In the late 19th century and early 20th century railroad tracks paralleled the Canal and then turned on to Basin Street, running up the "neutral ground" (as street medians are called locally) to one of the city's main railroad depots on Canal Street.

At one time one of the finest residential streets in the city, it became a red light district around 1870. From 1897 through World War I, the back side of Basin Street was the front of the Storyville red light district, with a line of high end saloons and mansions devoted to music.

After Storyville's closure, Basin Street was temporarily renamed North Saratoga. The majority of Storyville was demolished and replaced with the Iberville Projects.

Basin Street formerly continued on the other side of Canal Street to Common Street, today known as Elk Place, which after two blocks becomes Loyola Avenue on the upper side of Common Street. The equivalent street paralleling Rampart one block back on the other side of Louis Armstrong Park in the Treme neighborhood is Saint Claude.

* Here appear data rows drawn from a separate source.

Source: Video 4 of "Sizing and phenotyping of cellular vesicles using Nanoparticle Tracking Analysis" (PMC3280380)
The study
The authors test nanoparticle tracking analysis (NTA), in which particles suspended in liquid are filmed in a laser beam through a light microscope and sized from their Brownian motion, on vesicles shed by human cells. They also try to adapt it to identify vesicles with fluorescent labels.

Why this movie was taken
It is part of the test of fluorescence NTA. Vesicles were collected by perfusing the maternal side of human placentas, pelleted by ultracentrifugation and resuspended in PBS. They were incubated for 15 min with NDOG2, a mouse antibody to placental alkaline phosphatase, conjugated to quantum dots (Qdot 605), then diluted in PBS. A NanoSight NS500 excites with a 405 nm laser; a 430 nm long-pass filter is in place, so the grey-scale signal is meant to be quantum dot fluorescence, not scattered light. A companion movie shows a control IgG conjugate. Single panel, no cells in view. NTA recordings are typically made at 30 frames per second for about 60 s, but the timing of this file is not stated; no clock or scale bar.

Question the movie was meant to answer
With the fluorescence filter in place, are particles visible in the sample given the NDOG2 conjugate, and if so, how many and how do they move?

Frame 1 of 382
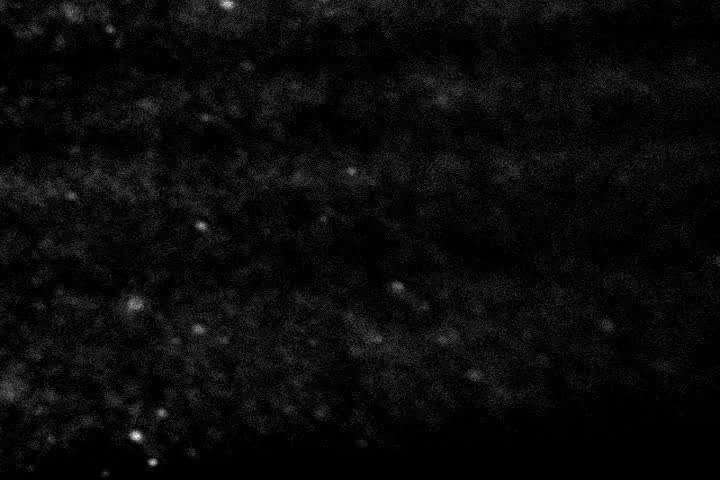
The syncytiotrophoblast, the fused cell layer of the placenta that is bathed in maternal blood, sheds membrane vesicles from its surface. These carry placental alkaline phosphatase, an enzyme held in the outer membrane by a lipid (GPI) anchor, so NDOG2 should bind it on intact vesicles and coat them with quantum dots. Perfusing the maternal side collects this shed material, although vesicles from residual blood cells or other tissue could come with it and should stay dark here. Suspended in PBS, vesicles have no motility of their own. Water molecules jostle them, and smaller particles diffuse faster, so their paths will report hydrodynamic size.

At the start, fluorescent particles are already present: roughly 15 to 20 distinct spots stand out, more of them toward one side of the beam, over a dim, mottled haze. This fits vesicles carrying NDOG2 conjugate, with the haze probably coming from out-of-focus particles and free conjugate. Spot brightness varies widely, which may reflect quantum dot number, depth or beam intensity, so it is not a measure of vesicle size. One frame cannot show motion, nor exclude conjugate aggregates or leaked scatter; specificity rests on the IgG control.

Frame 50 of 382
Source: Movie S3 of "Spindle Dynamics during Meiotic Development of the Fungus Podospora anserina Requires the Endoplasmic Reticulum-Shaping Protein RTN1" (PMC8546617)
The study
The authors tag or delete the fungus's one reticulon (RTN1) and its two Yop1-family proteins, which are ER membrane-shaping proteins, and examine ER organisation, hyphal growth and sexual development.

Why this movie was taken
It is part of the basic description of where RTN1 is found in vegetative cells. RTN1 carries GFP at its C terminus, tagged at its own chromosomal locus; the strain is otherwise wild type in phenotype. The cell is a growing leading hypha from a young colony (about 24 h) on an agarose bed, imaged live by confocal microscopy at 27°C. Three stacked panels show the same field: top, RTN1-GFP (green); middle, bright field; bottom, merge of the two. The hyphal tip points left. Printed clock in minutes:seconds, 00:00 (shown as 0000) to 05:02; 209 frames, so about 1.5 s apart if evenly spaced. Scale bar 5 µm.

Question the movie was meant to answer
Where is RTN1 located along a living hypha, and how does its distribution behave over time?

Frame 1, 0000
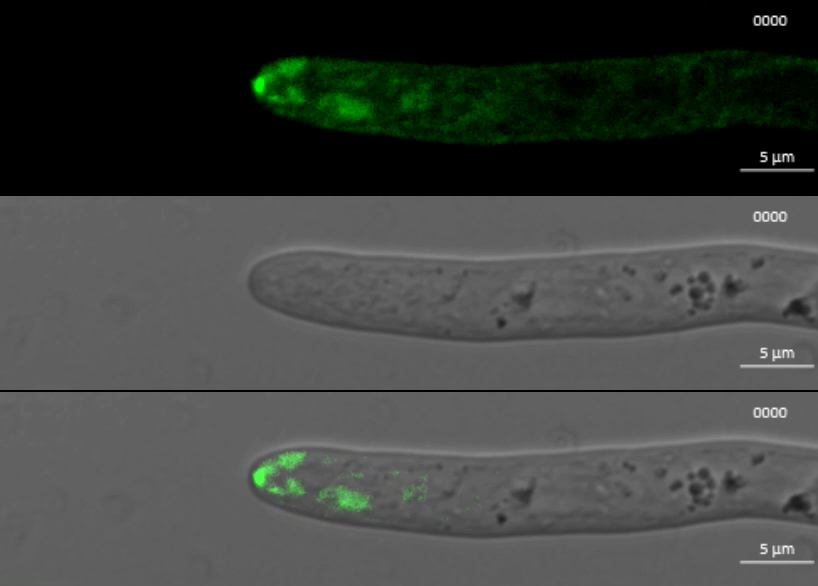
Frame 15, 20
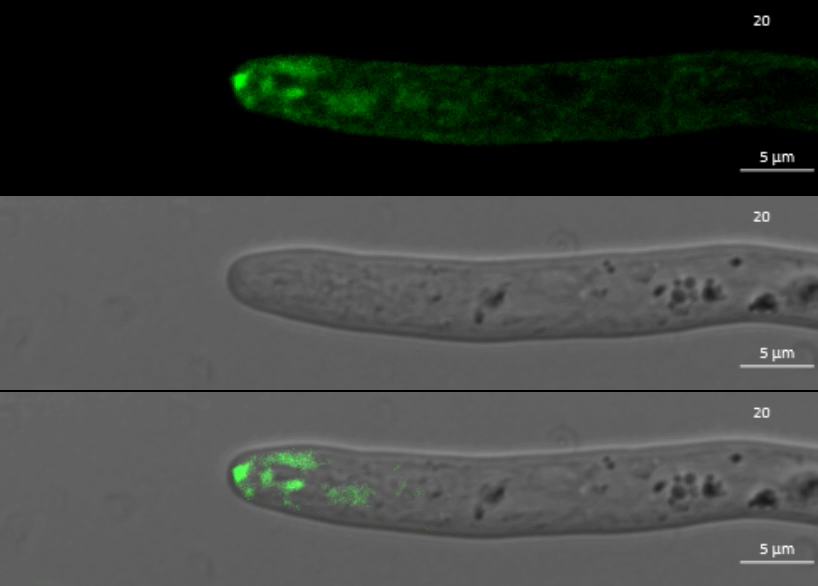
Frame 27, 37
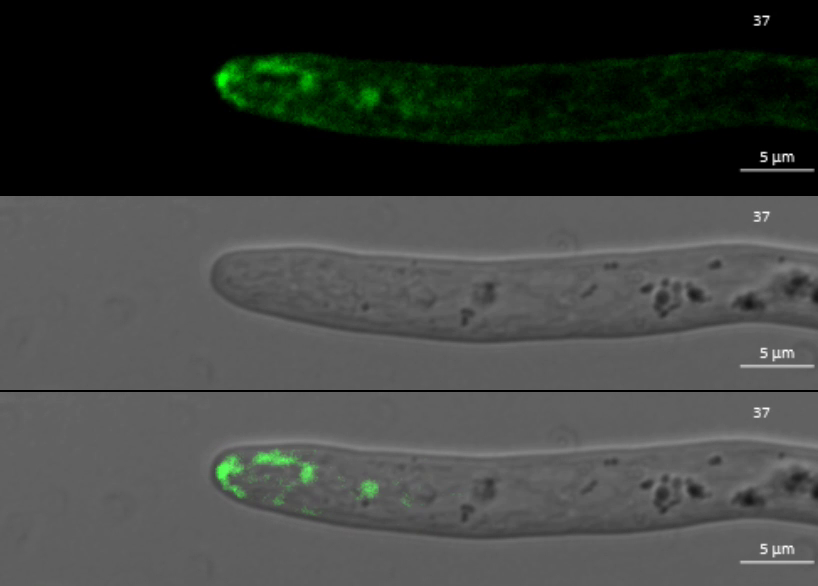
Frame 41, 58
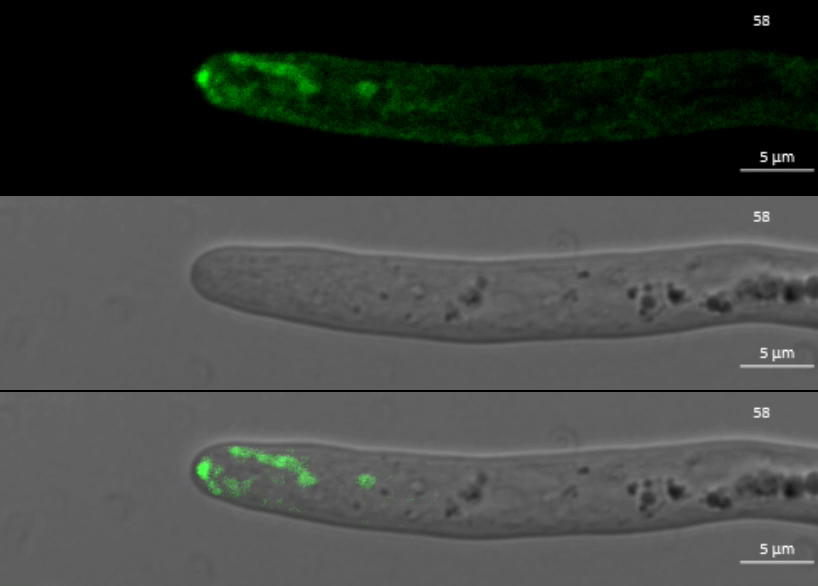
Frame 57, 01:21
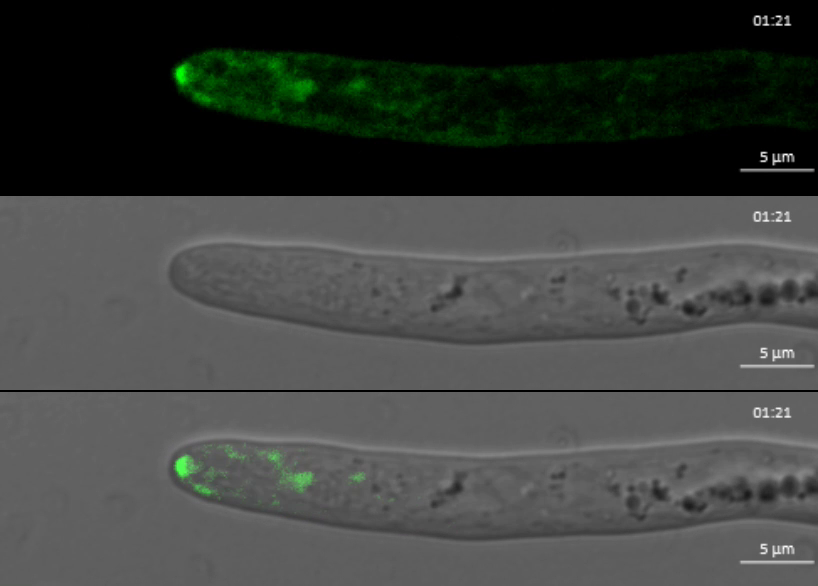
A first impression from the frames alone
The ER-shaping protein RTN1 keeps a persistent, compact maximum at the very pole of the growing tip. Seen: a compact RTN1-GFP spot stays at the apical pole in every sampled frame while the tip advances about 15 µm. It is always far brighter than the distal network. Known: the Spitzenkörper is a vesicle and cytoskeleton assembly, and in Aspergillus nidulans Sec63-marked ER strands are excluded from the apical dome (cited in the notes). Inference: either a special reticulon-rich ER tubule cluster reaches the growth site, or RTN1 sits on non-ER curved membranes or vesicles there. The companion FM4-64 movie places the spot close to the Spitzenkörper, but the membrane identity is unresolved.

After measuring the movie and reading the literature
Membrane-bending protein sits at the fungal tip organiser
In this growing fungal thread a protein that bends internal cell membranes stays concentrated in a small spot at the very tip; the source paper already reports this and places the spot in the core of the Spitzenkörper, the body that directs tip growth.

Nothing here tests which membrane carries the spot: that needs an ER luminal marker beside RTN1 and electron microscopy, and neither is available.

Fungal hyphae extend only at their tips, where the Spitzenkörper gathers vesicles before they fuse with the surface. The first reader noticed that RTN1, an ER membrane-bending protein, forms a compact spot at the pole of the growing tip. It is real. In this hypha it is the brightest structure in 209 of 209 frames, at least 1.29 times anything else and about twelve times the distal network. Its peak lies 0.49 µm behind the bright-field edge and it follows 15.8 µm of growth, of which background drift explains almost none. The centre is clipped, so its true contrast is higher and its size uncertain.

The spot appears in all three hyphae of the other two RTN1 movies, but not always. In Movie S4 it is the brightest structure in only 137 of 209 frames; it fades around a growth stall and returns where growth resumes. It lies within 0.5 µm of the FM4-64-stained Spitzenkörper in 184 of 209 frames, and the two fade, move and return together. In Movie S5, GFP on the other end of RTN1 gives the same spot. In one YOP2 hypha the apex is brightest in 2 of 10 sampled frames, with no lasting punctum. ER-GFP stills show patches without a dominant point, but ER-GFP and RTN1 are not compared side by side.

The best explanation is RTN1 in the Spitzenkörper, probably its core. The source paper says so, citing this movie for the punctum, and shows it in Figs 3A and 4 and Fig S3. It suggests microvesicles. A later Podospora paper reports RTN1-marked strands leaving the Spitzenkörper and seemingly joining the ER, nature still open. The reader's hesitation between ER tubules and other membranes is therefore fair but already in print. Aspergillus Sec63-marked ER is kept out of the dome; Neurospora CSE-8, which serves ER exit, also sits in the Spitzenkörper core.

A leftover is timing. In the single S4 stall the tip nearly stops about a minute before the spots dim, and RTN1 returns about 8 s after FM4-64. One event, with clipping and bleaching, is too little to build on.

Verdict: observation confirmed in this hypha, interpretation partly supported, already in the source paper, low interest.

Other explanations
1. Vesicle or precursor membranes versus a reticulon-rich ER tubule cluster, both at the Spitzenkörper: not separable at this resolution. My estimate is 55% vesicles or precursors, 30% ER tubules, 15% other. For vesicles: core position. For ER: RTN1 is an ER protein and strands seem to rejoin the ER.
2. Ordinary ER bunched at the apex: about 10%. ER-GFP stills (Fig 1A, Fig 6A) and YOP2 (Fig 2A, S2) show apical patches without a dominant polar point. Against this dismissal: YOP2's apex was the brightest region in 2 of 10 sampled frames, and no side-by-side ER-GFP/RTN1 image exists here.
3. Tag artefact: under 5%. Both tag ends give the spot and both fusions support near-normal ascospore formation. Untagged or free-GFP controls were not available.
4. Bleaching, focus, drift or display artefact: under 2% for existence; clipping does affect size and contrast.
5. FM4-64 bleed-through: the caption and paper give no FM4-64 staining for this movie, so it cannot explain the spot here.

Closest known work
PMC8546617 (source, opened): same result and same movie; nothing in the stated finding is left as new.
PMC12427119 (opened): Podospora, 2025. Same RTN1-GFP Spitzenkörper signal in wild type; adds more signal without YOP1 and RTN1 strands and membrane flow leaving the Spitzenkörper. It goes further than this finding on membrane origin.
PMC3691152 (passages opened): Aspergillus nidulans Sec63-GFP ER strands excluded from the apical dome. Different marker and species.
PMC11803449 (passages opened): Neurospora CSE-8, needed for a chitin synthase to leave the ER, concentrated at the Spitzenkörper core. Similar position, not a reticulon.
Left over: only the timing of loss and return in one stall (see novel case).

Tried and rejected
Spot signal against speed in S3: Spearman -0.51 overall but detrended r = +0.24; clipping and slow trends make this uninformative, so no speed relation is claimed. RTN1 lag behind FM4-64 depends on the window: 1 frame during loss, 5-6 during return, 3-4 overall; no general lag claimed. Apex brightest failed in 72 of 209 S4 frames. YOP2 apex brightest in 2 of 10 sampled frames. The first tip finder on S5 segment 1 tracked noise and scored the apex brightest in only 48%, and the bright-field tip finder failed; replaced by a brightest-point test, 209 of 211 at the leading edge and 199 of 211 above 1.3x the next structure, minimum 1.005x. S5 segment 2: apex brightest in 70% of 194 frames, mostly clipped ties. The a check drift jump was a false match, corrected in a check.

There is a series of monuments on the neutral ground of Basin Street, including statues of Simón Bolívar, Benito Juárez, and Francisco Morazán, and a metal sign commemorating Storyville.

==In popular music==
Basin Street was commemorated in the song "Basin Street Blues" published by Spencer Williams in 1926. There have been many recordings of this jazz standard including:
- Recordings by Louis Armstrong (both in 1928, as a solo artist and along with His Hot Five in 1938, vocal, #20)
- The Charleston Chasers (under the direction of Benny Goodman, 1931, Jack Teagarden, vocal, #14)
- Benny Goodman and His Orchestra (1934, #14)
- Bing Crosby and Connee Boswell (1937, vocal, #12)
- Ella Fitzgerald as a solo artist along Sly Oliver & His Orchestra (1947, #16)
- Miles Davis in 1963

Basin Street is also mentioned in the song “Christmas in New Orleans” by Louis Armstrong.